As I continue my exploration into Jetpack Compose I ran into an interesting problem. After tapping on a TextField and filling out the contents, the cursor continued to blink. It didn’t matter if I taped outside of the field or closed the virtual keyboard, the cursor just continued to blink. Which is interesting, because I don’t ever recall this behavior on the old view system. With the old view system tapping outside of the TextField caused the keyboard to minimize and the focus to change, which then resulted in the cursor ceasing to blink.
I’m uncertain whether this is a bug in the Jetpack Compose framework or if this is an intentional design. I have a hunch it is intentional, only due to the fact that is fairly easy to change the default focus behavior to something more tailored to your specific app.
Clearing the focus
If you are new to Android and unsure what I’m talking about when I mention focus, its explained a bit in the documentation on views. Essentially, in the android framework focus is just a boolean property on view. A view will have its focus updated if a user is interacting with it or if the framework determines that a view has either been removed, hidden or became available. So why is focus important, well one of the factors that determines whether the cursor should be blinking is if the view has focus. Even though we are using composables the concept seems to hold true for composables as well.
To clear the focus in a compose app we need to import the androidx.compose.ui.platform.LocalFocusManager value. After that you can get a reference to the current FocusManager interface and call clear focus.
import androidx.compose.ui.platform.LocalFocusManager
// get a copy of current focus manager
val focusManager = LocalFocusManager.current
// call clear focus
focusManager.clearFocus()
That’s it, after that the focus will be cleared. However, when do you call this?
When do you call focusManager.clearFocus()
A pattern that I like to use is to set both a keyboardOption and a keyboardAction on my TextField composable. You can pass in these objects as parameters to your TextField composable.
Lets take the keyboardOption first. In this object you can customize a few different options but the one we are interested in is imeAction. We want to set this property to ImeAction.Done. After that lets add the keyboardAction related to the Done option. This is completed by implementing the onDone keyboardAction. You can see the different options that you can customize here. Finally, lets take a look at the code for these changes below. Lines 15 – 17 are where we implement the option and action listed above, and we can see that clearFocus is being called by the onDone action.
@ExperimentalMaterial3Api
@Composable
fun TextFieldTests(){
var text by rememberSaveable() {
mutableStateOf("test")
}
val focusManager = LocalFocusManager.current
Column(horizontalAlignment = Alignment.CenterHorizontally,
verticalArrangement = Arrangement.Center) {
TextField(modifier = Modifier.fillMaxWidth(),
value = text,
onValueChange = {text = it},
keyboardOptions = KeyboardOptions(imeAction = ImeAction.Done),
keyboardActions = KeyboardActions(onDone = {
focusManager.clearFocus()
})
)
}
}
To illustrate what this looks like when the app runs take a look at the screenshots below.
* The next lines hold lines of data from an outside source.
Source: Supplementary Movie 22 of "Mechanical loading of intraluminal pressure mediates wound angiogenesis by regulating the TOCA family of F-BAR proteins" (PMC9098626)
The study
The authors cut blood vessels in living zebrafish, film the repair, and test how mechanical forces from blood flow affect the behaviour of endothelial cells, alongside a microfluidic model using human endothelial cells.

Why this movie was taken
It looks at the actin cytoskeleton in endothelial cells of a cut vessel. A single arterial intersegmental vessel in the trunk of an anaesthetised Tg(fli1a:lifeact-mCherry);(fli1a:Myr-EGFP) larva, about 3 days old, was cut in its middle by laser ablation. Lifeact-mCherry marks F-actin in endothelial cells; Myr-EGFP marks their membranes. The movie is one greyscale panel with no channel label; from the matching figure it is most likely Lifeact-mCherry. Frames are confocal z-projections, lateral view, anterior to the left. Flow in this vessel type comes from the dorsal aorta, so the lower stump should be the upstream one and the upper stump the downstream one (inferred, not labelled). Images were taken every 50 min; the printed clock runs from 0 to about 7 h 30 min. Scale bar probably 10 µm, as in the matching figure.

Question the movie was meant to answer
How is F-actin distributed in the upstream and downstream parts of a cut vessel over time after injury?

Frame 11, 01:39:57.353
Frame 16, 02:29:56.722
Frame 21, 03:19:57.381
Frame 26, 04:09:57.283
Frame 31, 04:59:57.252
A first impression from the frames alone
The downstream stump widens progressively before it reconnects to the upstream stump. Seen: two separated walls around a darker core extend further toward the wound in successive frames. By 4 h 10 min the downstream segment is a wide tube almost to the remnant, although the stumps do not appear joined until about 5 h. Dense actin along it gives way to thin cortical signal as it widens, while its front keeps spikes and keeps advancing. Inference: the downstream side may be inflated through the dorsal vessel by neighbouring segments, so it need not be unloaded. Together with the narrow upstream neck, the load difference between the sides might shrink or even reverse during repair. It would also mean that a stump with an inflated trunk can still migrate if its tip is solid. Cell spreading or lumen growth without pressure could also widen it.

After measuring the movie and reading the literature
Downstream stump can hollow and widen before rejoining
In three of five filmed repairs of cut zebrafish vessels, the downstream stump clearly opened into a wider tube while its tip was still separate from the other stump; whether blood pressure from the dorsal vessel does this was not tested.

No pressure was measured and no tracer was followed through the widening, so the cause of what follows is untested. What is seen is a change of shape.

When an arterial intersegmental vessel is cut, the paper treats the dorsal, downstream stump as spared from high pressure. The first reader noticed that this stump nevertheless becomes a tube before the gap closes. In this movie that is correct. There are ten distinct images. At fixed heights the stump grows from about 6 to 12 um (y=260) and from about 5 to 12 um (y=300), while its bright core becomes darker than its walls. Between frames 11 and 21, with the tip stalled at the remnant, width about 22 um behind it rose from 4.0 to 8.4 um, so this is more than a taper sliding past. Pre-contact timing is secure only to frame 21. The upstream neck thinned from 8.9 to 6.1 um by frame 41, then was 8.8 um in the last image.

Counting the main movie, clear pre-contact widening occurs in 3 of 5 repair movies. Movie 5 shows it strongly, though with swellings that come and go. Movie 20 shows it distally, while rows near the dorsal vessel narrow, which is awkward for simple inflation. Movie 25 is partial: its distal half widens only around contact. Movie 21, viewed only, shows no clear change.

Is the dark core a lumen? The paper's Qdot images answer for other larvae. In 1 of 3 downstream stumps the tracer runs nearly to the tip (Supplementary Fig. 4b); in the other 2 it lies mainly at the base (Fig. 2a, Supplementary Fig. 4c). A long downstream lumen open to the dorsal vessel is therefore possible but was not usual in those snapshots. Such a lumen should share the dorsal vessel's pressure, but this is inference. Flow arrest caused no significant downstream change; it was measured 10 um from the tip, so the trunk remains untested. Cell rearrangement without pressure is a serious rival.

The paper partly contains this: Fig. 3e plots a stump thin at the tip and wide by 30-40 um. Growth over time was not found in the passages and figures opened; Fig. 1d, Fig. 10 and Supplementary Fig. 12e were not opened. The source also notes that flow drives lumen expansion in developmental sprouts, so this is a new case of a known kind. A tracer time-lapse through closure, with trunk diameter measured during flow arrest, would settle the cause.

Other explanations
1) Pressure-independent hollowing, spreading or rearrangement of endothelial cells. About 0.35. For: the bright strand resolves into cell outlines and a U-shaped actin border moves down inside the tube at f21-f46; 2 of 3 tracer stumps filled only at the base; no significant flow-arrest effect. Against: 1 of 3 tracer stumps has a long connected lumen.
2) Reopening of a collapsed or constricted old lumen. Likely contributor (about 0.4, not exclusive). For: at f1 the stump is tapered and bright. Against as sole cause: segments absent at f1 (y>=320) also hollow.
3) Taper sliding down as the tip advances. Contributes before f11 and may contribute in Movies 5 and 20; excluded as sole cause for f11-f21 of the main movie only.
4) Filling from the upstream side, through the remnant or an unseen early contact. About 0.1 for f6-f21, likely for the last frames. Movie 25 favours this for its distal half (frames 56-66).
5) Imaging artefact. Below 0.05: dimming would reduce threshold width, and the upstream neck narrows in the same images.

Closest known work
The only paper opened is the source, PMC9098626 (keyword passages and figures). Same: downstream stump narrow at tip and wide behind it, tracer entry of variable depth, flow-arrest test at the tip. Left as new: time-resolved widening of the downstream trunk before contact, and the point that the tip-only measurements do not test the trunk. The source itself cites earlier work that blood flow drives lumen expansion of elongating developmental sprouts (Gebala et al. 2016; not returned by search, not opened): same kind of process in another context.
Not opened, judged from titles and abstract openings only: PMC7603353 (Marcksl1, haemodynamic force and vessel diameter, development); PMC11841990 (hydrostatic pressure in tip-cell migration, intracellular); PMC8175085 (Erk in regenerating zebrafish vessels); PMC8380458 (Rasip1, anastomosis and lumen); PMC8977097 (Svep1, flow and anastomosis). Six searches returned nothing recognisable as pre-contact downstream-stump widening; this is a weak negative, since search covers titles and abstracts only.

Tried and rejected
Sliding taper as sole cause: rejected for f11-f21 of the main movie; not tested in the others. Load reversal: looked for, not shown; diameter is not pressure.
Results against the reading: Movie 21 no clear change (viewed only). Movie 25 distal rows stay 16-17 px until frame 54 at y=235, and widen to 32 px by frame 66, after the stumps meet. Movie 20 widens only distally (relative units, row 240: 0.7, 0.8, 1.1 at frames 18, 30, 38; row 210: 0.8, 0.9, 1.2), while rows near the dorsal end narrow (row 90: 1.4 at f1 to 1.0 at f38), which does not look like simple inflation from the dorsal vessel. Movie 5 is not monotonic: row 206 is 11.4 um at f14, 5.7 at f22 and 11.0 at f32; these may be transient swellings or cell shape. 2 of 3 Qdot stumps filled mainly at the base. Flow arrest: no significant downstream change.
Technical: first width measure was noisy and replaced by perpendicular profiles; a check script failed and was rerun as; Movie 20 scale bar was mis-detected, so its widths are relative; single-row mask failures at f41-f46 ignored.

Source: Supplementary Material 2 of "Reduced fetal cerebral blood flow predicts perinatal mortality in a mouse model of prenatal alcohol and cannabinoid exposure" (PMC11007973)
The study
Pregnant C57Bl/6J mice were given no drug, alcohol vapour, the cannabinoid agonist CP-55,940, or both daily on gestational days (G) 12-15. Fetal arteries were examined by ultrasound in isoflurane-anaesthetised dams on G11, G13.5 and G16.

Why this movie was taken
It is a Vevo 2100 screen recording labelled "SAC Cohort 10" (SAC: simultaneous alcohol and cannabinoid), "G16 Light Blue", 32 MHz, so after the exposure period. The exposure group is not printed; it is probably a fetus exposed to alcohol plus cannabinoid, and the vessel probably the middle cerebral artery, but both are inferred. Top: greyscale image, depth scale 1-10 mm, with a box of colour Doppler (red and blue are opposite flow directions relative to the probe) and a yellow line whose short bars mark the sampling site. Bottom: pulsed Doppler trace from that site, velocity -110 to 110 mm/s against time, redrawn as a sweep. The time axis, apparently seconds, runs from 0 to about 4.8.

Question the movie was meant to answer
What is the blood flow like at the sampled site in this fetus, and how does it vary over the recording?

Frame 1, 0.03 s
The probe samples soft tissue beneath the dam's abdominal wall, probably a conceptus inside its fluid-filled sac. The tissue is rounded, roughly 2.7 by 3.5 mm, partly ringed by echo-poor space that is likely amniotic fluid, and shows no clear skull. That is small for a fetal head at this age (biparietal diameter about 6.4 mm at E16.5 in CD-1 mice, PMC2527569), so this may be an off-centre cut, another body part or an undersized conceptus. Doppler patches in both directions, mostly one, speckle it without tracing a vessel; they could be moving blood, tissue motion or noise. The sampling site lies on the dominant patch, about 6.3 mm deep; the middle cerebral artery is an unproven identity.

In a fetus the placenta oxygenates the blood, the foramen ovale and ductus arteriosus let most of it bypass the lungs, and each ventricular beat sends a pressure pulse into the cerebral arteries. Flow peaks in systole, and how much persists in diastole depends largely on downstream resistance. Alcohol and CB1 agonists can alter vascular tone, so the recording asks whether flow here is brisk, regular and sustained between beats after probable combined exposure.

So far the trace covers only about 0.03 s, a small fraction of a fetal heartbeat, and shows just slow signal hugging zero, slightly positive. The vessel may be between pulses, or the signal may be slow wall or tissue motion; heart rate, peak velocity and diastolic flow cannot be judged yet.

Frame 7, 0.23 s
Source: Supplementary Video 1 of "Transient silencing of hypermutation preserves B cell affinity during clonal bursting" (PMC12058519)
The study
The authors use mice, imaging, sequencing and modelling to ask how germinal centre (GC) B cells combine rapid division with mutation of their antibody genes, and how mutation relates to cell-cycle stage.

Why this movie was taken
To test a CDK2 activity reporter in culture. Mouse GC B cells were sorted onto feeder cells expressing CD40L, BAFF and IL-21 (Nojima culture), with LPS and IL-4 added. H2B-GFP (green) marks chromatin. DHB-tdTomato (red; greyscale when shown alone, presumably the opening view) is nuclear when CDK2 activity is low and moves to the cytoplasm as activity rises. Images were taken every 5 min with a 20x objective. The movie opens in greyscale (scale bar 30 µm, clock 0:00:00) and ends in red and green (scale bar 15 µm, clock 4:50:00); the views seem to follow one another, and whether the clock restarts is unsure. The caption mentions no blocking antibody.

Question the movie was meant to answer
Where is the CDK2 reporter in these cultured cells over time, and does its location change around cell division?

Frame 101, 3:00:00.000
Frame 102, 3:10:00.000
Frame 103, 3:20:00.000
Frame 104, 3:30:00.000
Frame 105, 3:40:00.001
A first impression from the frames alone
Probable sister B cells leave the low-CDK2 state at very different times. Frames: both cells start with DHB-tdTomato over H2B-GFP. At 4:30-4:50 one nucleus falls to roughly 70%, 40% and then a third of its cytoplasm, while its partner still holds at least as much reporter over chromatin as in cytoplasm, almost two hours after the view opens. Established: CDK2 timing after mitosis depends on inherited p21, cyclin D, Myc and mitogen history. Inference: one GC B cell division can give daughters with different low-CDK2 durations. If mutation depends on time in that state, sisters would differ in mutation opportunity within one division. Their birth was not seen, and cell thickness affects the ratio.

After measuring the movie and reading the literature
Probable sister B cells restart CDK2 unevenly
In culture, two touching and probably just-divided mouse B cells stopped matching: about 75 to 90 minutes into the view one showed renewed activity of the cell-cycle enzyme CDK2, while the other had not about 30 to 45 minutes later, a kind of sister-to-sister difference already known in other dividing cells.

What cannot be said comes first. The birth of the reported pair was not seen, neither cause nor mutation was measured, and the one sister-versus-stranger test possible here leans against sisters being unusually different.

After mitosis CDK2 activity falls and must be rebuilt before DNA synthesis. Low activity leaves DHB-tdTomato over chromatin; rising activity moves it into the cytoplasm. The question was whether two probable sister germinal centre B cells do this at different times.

The first screenshot does not have any options or actions configured. The second screenshot is using the code listed above.
We can see after the change the keyboard now has a Done key as opposed to the return key, and when this ‘Done‘ key is pressed it will invoke the onDone action which then finally calls clearFocus().
There are lots of other actions that can be implemented, I only covered the onDone one. However, any other action should follow a very similar implementation as what was completed above.